• _WORK INSTRUCTIONS_:
Copy out each line of the entries where the word "gondii" is present.
START INFORMATION GIVEN
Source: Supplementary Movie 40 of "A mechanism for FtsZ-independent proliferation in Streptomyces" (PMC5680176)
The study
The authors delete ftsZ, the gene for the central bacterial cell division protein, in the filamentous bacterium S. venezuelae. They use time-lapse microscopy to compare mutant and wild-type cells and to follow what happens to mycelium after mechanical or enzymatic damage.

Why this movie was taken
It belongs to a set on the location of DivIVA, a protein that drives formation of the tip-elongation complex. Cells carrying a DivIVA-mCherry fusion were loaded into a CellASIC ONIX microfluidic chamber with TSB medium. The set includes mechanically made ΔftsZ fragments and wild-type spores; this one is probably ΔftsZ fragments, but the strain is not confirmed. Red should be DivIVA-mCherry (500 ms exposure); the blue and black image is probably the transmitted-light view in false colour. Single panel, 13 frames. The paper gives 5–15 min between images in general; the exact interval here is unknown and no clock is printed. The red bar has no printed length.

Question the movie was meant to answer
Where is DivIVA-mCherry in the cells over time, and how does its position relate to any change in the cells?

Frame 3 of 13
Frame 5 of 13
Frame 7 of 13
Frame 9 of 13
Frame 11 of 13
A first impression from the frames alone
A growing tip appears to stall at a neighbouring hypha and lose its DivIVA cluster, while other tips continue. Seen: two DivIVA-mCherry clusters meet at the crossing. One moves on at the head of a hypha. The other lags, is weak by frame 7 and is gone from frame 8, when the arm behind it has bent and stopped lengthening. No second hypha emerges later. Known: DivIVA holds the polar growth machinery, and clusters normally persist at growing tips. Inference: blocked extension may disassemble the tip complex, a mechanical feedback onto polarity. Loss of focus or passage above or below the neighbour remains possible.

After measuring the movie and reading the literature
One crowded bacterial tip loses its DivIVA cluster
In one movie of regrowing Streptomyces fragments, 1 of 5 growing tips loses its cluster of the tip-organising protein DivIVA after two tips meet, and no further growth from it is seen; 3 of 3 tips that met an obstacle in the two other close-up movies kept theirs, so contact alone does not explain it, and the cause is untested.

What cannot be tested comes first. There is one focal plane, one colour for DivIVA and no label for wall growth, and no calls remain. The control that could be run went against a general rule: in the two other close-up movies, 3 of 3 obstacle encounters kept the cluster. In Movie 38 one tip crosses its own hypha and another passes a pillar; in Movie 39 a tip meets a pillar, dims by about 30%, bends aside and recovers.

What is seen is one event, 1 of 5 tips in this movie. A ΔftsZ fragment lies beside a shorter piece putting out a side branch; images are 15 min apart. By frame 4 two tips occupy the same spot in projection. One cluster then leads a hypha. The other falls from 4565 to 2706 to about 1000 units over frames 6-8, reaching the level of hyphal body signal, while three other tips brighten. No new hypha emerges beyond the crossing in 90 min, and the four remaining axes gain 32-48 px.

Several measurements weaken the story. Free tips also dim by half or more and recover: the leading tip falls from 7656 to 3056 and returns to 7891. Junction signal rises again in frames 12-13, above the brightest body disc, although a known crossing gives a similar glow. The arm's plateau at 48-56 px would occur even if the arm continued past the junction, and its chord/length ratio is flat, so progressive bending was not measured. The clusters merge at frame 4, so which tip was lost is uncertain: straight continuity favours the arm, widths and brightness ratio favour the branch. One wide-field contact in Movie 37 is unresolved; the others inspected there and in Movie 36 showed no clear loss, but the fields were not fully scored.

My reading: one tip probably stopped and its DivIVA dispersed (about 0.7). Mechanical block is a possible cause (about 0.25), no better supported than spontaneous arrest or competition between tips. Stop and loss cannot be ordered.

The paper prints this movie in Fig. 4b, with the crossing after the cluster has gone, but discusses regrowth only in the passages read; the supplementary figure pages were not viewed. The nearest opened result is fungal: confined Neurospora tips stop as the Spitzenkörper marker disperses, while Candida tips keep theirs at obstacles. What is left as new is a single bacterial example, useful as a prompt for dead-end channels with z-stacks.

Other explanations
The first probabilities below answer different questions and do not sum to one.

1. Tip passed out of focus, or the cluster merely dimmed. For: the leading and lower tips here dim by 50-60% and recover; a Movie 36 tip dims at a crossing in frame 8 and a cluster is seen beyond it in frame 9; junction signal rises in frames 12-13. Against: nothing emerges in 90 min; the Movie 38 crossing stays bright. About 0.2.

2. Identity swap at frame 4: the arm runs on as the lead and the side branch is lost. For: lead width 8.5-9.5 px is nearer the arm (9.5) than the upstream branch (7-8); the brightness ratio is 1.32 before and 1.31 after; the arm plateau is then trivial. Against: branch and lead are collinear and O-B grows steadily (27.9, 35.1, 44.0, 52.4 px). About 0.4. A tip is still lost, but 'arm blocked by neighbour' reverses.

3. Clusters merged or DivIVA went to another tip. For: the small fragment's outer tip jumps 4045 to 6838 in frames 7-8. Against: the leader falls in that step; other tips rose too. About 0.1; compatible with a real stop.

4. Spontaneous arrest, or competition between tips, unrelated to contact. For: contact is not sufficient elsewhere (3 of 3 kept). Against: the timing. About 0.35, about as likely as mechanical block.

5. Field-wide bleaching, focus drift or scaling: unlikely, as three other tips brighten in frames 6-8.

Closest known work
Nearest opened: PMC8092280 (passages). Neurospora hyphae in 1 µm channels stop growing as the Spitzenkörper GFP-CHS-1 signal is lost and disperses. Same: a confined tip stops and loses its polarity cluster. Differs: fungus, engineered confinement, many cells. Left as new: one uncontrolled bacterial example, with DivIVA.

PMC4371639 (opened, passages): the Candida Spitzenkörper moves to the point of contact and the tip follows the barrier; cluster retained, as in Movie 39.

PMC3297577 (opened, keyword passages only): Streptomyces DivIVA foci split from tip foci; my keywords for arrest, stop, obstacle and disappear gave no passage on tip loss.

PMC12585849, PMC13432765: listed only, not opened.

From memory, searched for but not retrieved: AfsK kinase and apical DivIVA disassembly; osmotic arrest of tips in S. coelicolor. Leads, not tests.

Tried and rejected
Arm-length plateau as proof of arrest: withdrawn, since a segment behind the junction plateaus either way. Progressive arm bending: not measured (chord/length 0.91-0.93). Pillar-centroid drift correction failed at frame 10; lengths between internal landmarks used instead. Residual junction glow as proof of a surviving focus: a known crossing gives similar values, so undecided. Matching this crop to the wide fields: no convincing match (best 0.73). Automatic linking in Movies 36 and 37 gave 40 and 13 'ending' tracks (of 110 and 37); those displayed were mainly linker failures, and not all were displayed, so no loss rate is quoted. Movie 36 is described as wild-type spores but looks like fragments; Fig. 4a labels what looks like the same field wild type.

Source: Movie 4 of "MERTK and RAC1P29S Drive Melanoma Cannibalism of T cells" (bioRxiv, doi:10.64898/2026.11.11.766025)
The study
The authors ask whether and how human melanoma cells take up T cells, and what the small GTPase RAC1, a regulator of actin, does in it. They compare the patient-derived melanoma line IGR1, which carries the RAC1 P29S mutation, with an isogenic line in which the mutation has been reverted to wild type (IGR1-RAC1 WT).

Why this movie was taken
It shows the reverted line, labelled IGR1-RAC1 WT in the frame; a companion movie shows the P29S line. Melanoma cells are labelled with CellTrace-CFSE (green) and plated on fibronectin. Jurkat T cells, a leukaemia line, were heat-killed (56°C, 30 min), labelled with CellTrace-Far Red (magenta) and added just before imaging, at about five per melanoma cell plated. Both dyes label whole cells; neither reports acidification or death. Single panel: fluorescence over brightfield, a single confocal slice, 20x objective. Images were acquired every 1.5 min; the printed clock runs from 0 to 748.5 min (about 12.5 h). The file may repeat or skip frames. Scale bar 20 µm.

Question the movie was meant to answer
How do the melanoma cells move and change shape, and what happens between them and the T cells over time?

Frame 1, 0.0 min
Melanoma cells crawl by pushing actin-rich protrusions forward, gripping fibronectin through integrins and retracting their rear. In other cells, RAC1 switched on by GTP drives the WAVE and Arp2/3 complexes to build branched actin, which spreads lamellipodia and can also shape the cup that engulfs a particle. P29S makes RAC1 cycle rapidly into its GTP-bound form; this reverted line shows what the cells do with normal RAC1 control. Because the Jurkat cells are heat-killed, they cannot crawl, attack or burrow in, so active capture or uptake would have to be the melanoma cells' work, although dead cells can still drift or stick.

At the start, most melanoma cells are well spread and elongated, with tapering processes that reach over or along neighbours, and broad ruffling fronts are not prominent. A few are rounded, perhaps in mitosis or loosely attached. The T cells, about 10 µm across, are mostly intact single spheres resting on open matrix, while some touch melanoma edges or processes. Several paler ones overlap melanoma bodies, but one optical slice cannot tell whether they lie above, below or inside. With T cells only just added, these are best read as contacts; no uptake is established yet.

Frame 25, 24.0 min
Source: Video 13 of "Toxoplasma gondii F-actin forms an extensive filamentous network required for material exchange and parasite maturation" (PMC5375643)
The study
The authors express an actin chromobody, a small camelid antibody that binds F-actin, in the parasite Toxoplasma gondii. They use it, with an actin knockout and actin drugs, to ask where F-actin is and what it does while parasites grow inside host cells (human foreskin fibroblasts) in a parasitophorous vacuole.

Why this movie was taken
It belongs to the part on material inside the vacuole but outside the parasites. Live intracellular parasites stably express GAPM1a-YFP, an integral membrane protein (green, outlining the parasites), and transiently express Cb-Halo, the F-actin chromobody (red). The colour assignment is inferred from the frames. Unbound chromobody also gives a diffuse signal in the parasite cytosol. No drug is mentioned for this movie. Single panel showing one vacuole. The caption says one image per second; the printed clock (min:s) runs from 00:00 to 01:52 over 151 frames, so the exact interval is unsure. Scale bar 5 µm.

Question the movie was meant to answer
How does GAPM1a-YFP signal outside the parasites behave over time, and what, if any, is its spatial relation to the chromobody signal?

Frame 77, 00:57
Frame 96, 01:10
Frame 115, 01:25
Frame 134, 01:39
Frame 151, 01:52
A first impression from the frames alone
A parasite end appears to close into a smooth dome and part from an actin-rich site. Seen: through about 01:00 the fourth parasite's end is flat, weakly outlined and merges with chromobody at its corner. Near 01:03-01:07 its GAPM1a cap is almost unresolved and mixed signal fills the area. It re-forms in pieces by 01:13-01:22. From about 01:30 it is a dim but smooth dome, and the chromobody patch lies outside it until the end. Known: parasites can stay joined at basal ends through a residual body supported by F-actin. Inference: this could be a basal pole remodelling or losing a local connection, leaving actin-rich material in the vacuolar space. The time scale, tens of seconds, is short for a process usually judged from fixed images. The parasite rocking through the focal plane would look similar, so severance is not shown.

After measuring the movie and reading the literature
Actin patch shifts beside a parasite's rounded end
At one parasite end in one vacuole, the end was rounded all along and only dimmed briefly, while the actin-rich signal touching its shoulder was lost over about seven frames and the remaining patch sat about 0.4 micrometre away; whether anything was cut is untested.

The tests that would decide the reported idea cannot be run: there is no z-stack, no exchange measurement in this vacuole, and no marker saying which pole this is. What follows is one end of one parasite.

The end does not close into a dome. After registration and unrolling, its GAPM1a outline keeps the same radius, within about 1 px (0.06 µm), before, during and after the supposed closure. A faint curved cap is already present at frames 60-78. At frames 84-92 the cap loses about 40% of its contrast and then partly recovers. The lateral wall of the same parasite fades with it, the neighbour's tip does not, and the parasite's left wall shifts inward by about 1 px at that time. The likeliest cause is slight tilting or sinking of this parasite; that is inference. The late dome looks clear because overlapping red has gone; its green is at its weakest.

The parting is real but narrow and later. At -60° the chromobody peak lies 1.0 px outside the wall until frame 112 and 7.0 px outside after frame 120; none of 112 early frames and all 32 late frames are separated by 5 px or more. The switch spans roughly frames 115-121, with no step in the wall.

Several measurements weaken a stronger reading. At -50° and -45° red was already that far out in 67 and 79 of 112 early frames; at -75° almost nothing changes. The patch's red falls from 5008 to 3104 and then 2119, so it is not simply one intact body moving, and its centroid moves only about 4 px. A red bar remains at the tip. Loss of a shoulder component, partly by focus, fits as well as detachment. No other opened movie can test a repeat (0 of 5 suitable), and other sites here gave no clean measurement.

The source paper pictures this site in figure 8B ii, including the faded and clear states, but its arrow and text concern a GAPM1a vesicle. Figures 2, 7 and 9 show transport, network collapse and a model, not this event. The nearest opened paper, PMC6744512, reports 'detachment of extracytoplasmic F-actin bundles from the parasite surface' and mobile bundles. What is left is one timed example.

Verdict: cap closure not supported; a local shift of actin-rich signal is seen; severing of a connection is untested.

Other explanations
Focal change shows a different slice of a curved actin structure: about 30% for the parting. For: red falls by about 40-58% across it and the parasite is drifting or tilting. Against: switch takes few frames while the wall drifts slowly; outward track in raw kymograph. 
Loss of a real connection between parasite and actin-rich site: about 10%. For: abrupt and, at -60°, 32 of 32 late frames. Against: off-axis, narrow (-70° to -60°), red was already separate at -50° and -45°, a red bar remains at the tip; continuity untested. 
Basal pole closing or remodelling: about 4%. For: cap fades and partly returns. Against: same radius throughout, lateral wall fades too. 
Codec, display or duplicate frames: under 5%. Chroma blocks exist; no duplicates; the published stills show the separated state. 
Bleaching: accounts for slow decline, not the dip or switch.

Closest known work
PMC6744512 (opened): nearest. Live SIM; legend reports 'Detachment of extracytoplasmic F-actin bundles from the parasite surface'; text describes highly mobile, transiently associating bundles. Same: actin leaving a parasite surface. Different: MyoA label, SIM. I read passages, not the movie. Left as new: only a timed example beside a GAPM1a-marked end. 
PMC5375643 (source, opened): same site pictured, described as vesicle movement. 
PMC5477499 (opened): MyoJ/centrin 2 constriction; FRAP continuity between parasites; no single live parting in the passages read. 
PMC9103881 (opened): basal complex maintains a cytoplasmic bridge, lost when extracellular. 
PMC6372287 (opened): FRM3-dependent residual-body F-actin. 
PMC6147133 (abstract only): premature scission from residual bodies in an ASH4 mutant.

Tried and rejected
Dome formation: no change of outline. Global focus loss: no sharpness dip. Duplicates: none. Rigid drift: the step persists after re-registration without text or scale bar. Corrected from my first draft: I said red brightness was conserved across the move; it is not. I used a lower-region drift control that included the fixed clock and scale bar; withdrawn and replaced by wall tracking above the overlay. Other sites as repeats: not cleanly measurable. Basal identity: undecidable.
END INFORMATION GIVEN
• _ANSWER FOR THE TASK_:
Source: Video 13 of "Toxoplasma gondii F-actin forms an extensive filamentous network required for material exchange and parasite maturation" (PMC5375643)
The authors express an actin chromobody, a small camelid antibody that binds F-actin, in the parasite Toxoplasma gondii. They use it, with an actin knockout and actin drugs, to ask where F-actin is and what it does while parasites grow inside host cells (human foreskin fibroblasts) in a parasitophorous vacuole.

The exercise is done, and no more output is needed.